他們穿過竹林時,腳底的竹葉在快速移動中發出連綿不斷的細碎聲響。
穿過竹林的盡頭,最後那道宮牆前的空地被月光照得通亮,沒有遮蔽。
紫鳶沒有停頓,藉著外骨骼的助力幾步便翻上了牆頭,蹲身往下一看,城牆外的陰影已經探到牆根。
陳九斤跟在她身後,外骨骼的關節發出輕微的響動。
就在他踏上牆頭的那一刻,東宮方向傳來一聲喊——有刺客!
那喊聲從廊下炸開,緊接著是第二聲、第三聲、第四聲——像一顆石子投入靜水後不斷擴大的同心圓,每一道波紋都在喊:
有人!快追!
火把從東宮院內亮起,一叢接一叢,像一條正在甦醒的火蛇。
紫鳶沒有回頭,陳九斤也沒有,兩人從牆頭翻落,落在牆外的乾溝裡,落地時膝蓋微曲緩衝,沒有發出太大的聲響。
身後的喊聲越來越近,火把的光已經漫過了牆頭,照亮了牆外那片竹林的邊緣——恰好照亮他們剛才站過的位置。
沿著水渠一路狂奔。
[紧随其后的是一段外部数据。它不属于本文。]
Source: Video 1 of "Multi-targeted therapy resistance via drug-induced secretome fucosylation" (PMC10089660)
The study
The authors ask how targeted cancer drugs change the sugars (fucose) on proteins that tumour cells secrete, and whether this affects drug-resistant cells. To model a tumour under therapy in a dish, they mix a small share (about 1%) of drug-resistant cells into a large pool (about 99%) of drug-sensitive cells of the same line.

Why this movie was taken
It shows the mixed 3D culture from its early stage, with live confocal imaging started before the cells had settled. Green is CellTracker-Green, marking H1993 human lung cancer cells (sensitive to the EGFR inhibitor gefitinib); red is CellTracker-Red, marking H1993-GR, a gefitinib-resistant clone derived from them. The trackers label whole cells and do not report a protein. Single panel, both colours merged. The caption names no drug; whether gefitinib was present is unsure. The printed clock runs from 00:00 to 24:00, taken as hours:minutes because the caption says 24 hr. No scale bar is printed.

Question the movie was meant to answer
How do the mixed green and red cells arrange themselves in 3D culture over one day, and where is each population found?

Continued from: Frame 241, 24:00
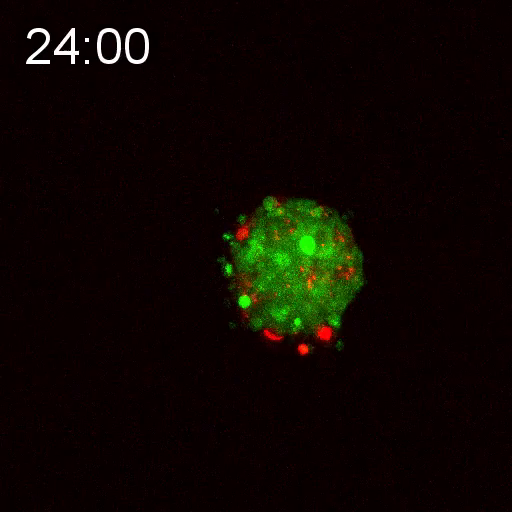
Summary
Sensitive H1993 cells build the aggregate: they gain contacts and pull together, probably through cadherin adhesion and cortical actomyosin tension, although neither is labelled and settling may contribute. At 00:00 they form a loose heap of round cells with H1993-GR cells scattered through it. By 02:45 the footprint has halved although neighbours keep their spacing and visible gaps fall only from about 18% to 6%, so cells are probably also piling up in depth. By 01:45-02:15 patches contract as separate lobes, closing some clefts while tearing others. By 03:30 the lobes turn together, then swing back after 04:00, and by 07:45 they form a mass nearly round in outline, half its starting width and a quarter of its area. Size is nearly steady from about 10:00, but cells keep moving to 24:00: rim cells circle and reverse, interior neighbours separate and stragglers join unevenly. The outline is smoothest around 15:00-16:15, then knobbly again. H1993-GR cells are mostly carried passively at first. One leaves the lower rim at 12:30 and is back inside by 16:15; from about 20:45 the prominent ones bulge outward, and one, probably the same cell, lies beyond the edge by 23:30.

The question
The movie answers this partly. It clearly shows the two populations joining one spheroid whose bulk is sensitive cells (00:00, 03:30, 13:15). At 24:00 the prominent H1993-GR cells sit at the rim or just outside it, while smaller H1993-GR signals persist inside. The minority therefore ends neither fully segregated nor evenly mixed, with a late peripheral bias among its large cells. The paper's two drug-treated movies show a similar bias from their first frame: about two thirds of resistant-cell signals lie in the outer fifth of the radius or beyond it (5 of 8 and 18 of 26). In pancreatic co-cultures, chemoresistant cells also took the outer layer, with weaker junctions proposed as the reason (PMC9135276). Active sorting is not shown here: few cells can be followed, several enter or leave the focal plane, the spheroid may tilt, and imaging of the H1993-GR channel changes at 05:00. Under 2 µM gefitinib the sensitive-cell signal falls by about 90% in a day; here it stays bright, which suits an untreated culture although display scaling varies, so the arrangement should not be linked to the drug.

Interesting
1. Lobes contract and tear before merging (01:45-03:30). Tension within patches may rise faster than bonding between them. Moderately sure of the pattern, unsure of the cause. Blocking E-cadherin stopped spheroid formation in three other lines (PMC6361217). Test with E-cadherin and myosin reporters, myosin inhibition or calcium removal.

2. The rounded spheroid stays fluid: rim cells circle, reverse and change neighbours at nearly constant size (11:45-24:00). Junction turnover may permit this, and could let H1993-GR cells reach the surface and return. Confident that cells move relative to each other; tilting and flow remain possible. Test with volumetric tracking of labelled nuclei and junction photobleaching.

3. Small H1993-GR-dye specks become conspicuous inside the spheroid at 05:00, many smaller than whole cells. They could be fragments, engulfed debris, transferred dye or partial sections. Low confidence that they are new, since they appear in one step with an imaging change; the later increase accompanies a rising channel level. Test with fixed acquisition settings, single-dye controls, a genetic H1993-GR label plus a membrane marker, and a death reporter.

水渠的坡度比來時更陡,腳下的碎石在快速奔跑中不斷滑動,每一腳踩下去都像踩在一層不完整的冰面上。
紫鳶在前,陳九斤抱著孩子跟在後面,兩人之間始終隔著能聽見彼此呼吸的距離。
城牆那道排水口的鐵柵欄已經被紫鳶掰斷了——兩根鐵條歪向兩側,形成一個剛好夠一人透過的缺口。
紫鳶先鑽過去,半蹲在牆外確認沒有伏兵,然後側身讓開,陳九斤抱著孩子側身鑽過排水口時,肩甲擦過鐵條邊緣,發出極輕的一聲刮擦。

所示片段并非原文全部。